_MATERIAL FOR THIS EXERCISE_.
★ ★ ★ ★ ★ ★ ★
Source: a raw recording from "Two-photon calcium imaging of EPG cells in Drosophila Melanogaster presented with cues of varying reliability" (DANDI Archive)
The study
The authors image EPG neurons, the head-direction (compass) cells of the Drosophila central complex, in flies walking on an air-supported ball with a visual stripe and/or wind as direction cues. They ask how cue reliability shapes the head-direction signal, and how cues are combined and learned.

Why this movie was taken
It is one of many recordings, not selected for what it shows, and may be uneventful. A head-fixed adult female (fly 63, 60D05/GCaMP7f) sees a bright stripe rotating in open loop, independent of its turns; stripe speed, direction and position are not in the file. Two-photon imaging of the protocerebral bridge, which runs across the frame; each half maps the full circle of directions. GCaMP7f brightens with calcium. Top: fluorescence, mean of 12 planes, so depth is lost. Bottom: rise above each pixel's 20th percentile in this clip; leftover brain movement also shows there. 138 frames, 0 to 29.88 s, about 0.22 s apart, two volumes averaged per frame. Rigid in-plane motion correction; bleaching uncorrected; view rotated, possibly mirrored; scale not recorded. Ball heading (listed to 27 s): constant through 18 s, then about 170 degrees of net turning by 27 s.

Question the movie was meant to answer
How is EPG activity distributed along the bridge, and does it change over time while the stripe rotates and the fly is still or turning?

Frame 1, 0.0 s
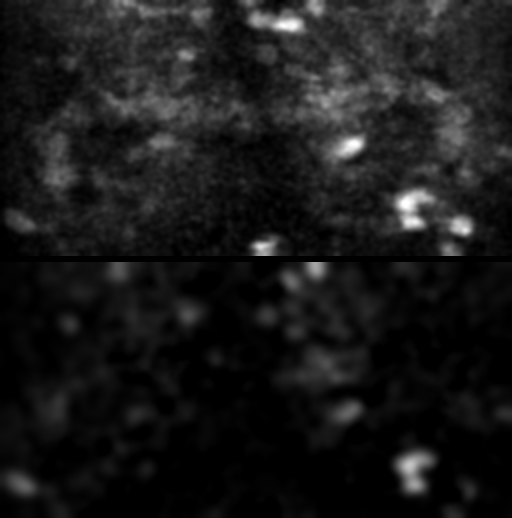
The compass of the fly brain is a ring of EPG neurons. Each has dendrites in a wedge of the ellipsoid body and an axon in one glomerulus of the protocerebral bridge. Recurrent excitation and broad inhibition normally confine activity to one bump on the ring. Because each half of the bridge carries a full copy of the circle, that bump appears there as two matched peaks. In other work, angular-velocity signals move the bump as the fly turns, while visual input through plastic inhibitory ring-neuron synapses ties it to landmarks. Here the stripe rotates regardless of the fly's turns, so the experiment asks whether EPG activity follows the stripe, the fly's own motion, or neither.

At the start the ball heading is constant, so there is no turning to drive the bump. The bridge appears as a dim, arched band, and GCaMP7f is modestly above baseline in the medial part of one half, with a fainter rise near the lateral end of the other. That pairing fits two copies of a single bump, though the rise is weak and one frame cannot establish it. The brighter compact spots outside the arch are probably EPG cell bodies or neurites, and because planes are averaged, I would not read them as heading.

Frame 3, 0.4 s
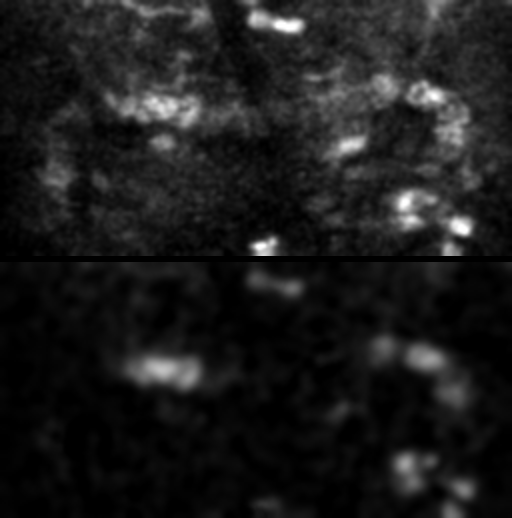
The EPG population is now holding a clear bump in each half of the bridge, with the fly's heading still constant. By 0.2 s GCaMP7f is raised across a few neighbouring glomeruli in the middle-to-medial part of one half and in a chain of glomeruli through the middle and lateral part of the other, while the glomeruli between them stay near baseline. The two patches lie roughly half a bridge apart, as expected for two copies of one compass estimate, and both keep their places through 0.4 s. Recurrent excitation and broad inhibition probably sustain this without turning.

I would not read the sudden onset as the bump igniting. The faint paired rise at 0.0 s lay in other glomeruli of each half, so a weak bump may already have been present and relocated. Spots outside the bridge also appeared and vanished in the same step, so the first frame probably sampled a slightly different depth, and the jump in strength cannot be trusted. Stripe tracking cannot be judged over so short an interval.

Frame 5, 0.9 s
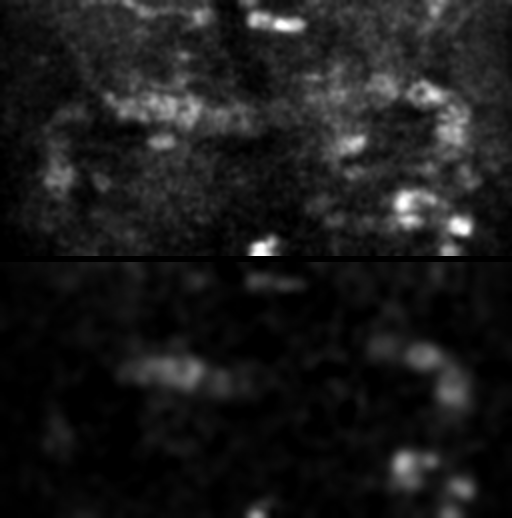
The EPG bump is now weakening and beginning to slide along the bridge, although the ball heading is constant. Over three successive frames GCaMP7f falls in the middle glomeruli of one half while a weaker rise appears in their medial neighbours. In the other half the most medial active glomerulus dims and the balance shifts to the lateral one. One copy thus moves toward the midline and the other away from it, which is the same way along the bridge and what one bump rotating around the ring should produce. The shift is only about one glomerulus.

With no turning recorded, the rotating stripe is a plausible driver, acting through ring-neuron inhibition, but spontaneous drift is possible and stripe position is unknown. The lower peak may reflect activity spreading over more cells or weaker drive. Slight depth movement could dim the signal too, but would not easily produce matched shifts in both halves.

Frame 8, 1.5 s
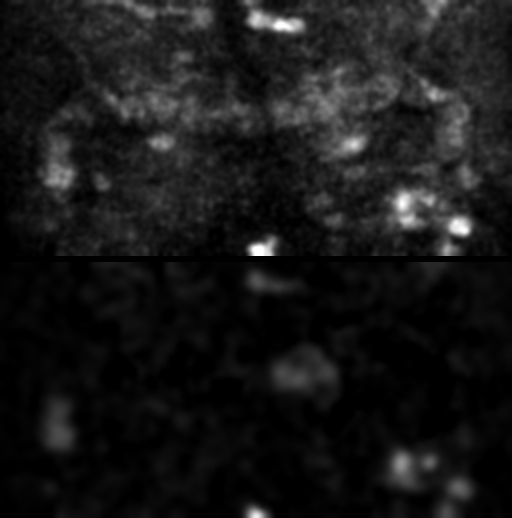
The EPG bump has moved on and wrapped around the ring, still with no recorded turning. By 1.1 s GCaMP7f falls in the formerly active glomeruli of both halves, while a rise strengthens at the lateral end of one half and a faint trail reaches the midline. By 1.3 s the old sites are near baseline and the medial glomeruli of the other half are rising; by 1.5 s both new patches are clearer. The medial and lateral ends of each half represent neighbouring directions, so reaching one end and reappearing at the other is expected from continued rotation in the direction seen earlier, and two matched peaks remain.

The overlap of fading and rising sites, with only weak signal between, also fits a jump blurred by slow calcium decay. The rotating stripe is a plausible driver, but its position is unknown. The weaker peaks probably reflect reduced or less concentrated firing during relocation; the spots outside the bridge stay put, arguing against a large depth shift.

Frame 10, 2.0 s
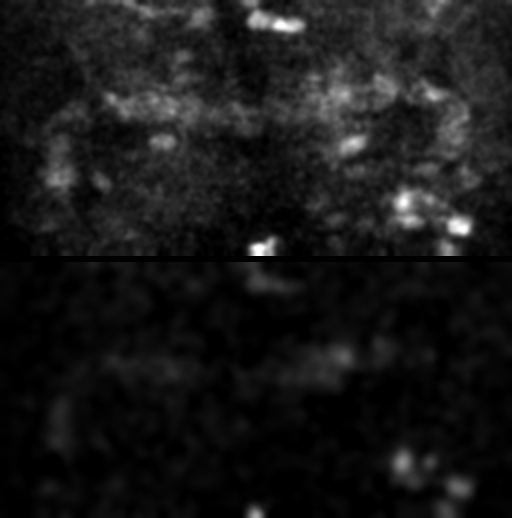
The EPG bump keeps travelling around the ring in the same direction, with the heading still constant. In the half where GCaMP7f had reappeared next to the midline, the rise moves outward to neighbouring glomeruli at 1.7 s. By 2.0 s it peaks about one glomerulus further out, with a weaker patch beyond and a fading trail behind. In the other half, the lateral-end signal fades and a faint, broad rise appears in glomeruli nearer the midline, so both copies again move the same way along the bridge. This favours sustained rotation over the single jump I considered at 1.5 s, although the faint copy does not show a smooth path.

Without turning, the rotating stripe remains a plausible driver, probably by shifting which EPG cells ring neurons inhibit, but spontaneous drift is not excluded. The lower, wider signal at 2.0 s probably mixes newly recruited cells with calcium still decaying in those left behind; a slight focus change may contribute.

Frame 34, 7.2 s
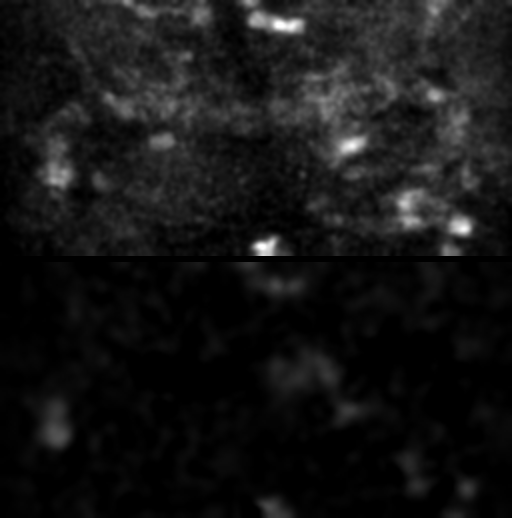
The EPG bump keeps circling in the same direction with the heading constant, and it now repeats at a steady beat. The middle glomeruli of both halves become active again at 2.2, 4.1 and 5.9 s, so nearly three laps of about 1.9 s fit here. In the last, GCaMP7f is raised in the medial glomeruli of one half and the lateral end of the other at 5.2 s. It shifts about one glomerulus by 5.7 s, reaches the middle of both halves by 5.9 s, drifts on until 6.5 s, fades nearly to baseline by 7.0 s, and returns near its starting sites at 7.2 s. Similar fades came near 3.3 and 5.0 s, and each pulse has been weaker than the one before.

This repetition without turning makes spontaneous drift less likely and strengthens the case for the rotating stripe, though its speed is unknown. Within a lap the pace is uneven, so my 2.0 s contrast between steady rotation and jumping was too strict. Perhaps recurrent excitation holds the bump until shifting ring-neuron inhibition displaces it, and visual drive weakens over part of the circle. Fades at the same point of successive laps argue against a chance loss of focus.

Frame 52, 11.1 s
★ ★ ★ ★ ★ ★ ★
_TO DO_. Restate verbatim all lines from the start of the data through the line containing "Why this movie was taken", with both ends kept.

_ANSWER TO THIS TASK_.
Source: a raw recording from "Two-photon calcium imaging of EPG cells in Drosophila Melanogaster presented with cues of varying reliability" (DANDI Archive)
The study
The authors image EPG neurons, the head-direction (compass) cells of the Drosophila central complex, in flies walking on an air-supported ball with a visual stripe and/or wind as direction cues. They ask how cue reliability shapes the head-direction signal, and how cues are combined and learned.

Why this movie was taken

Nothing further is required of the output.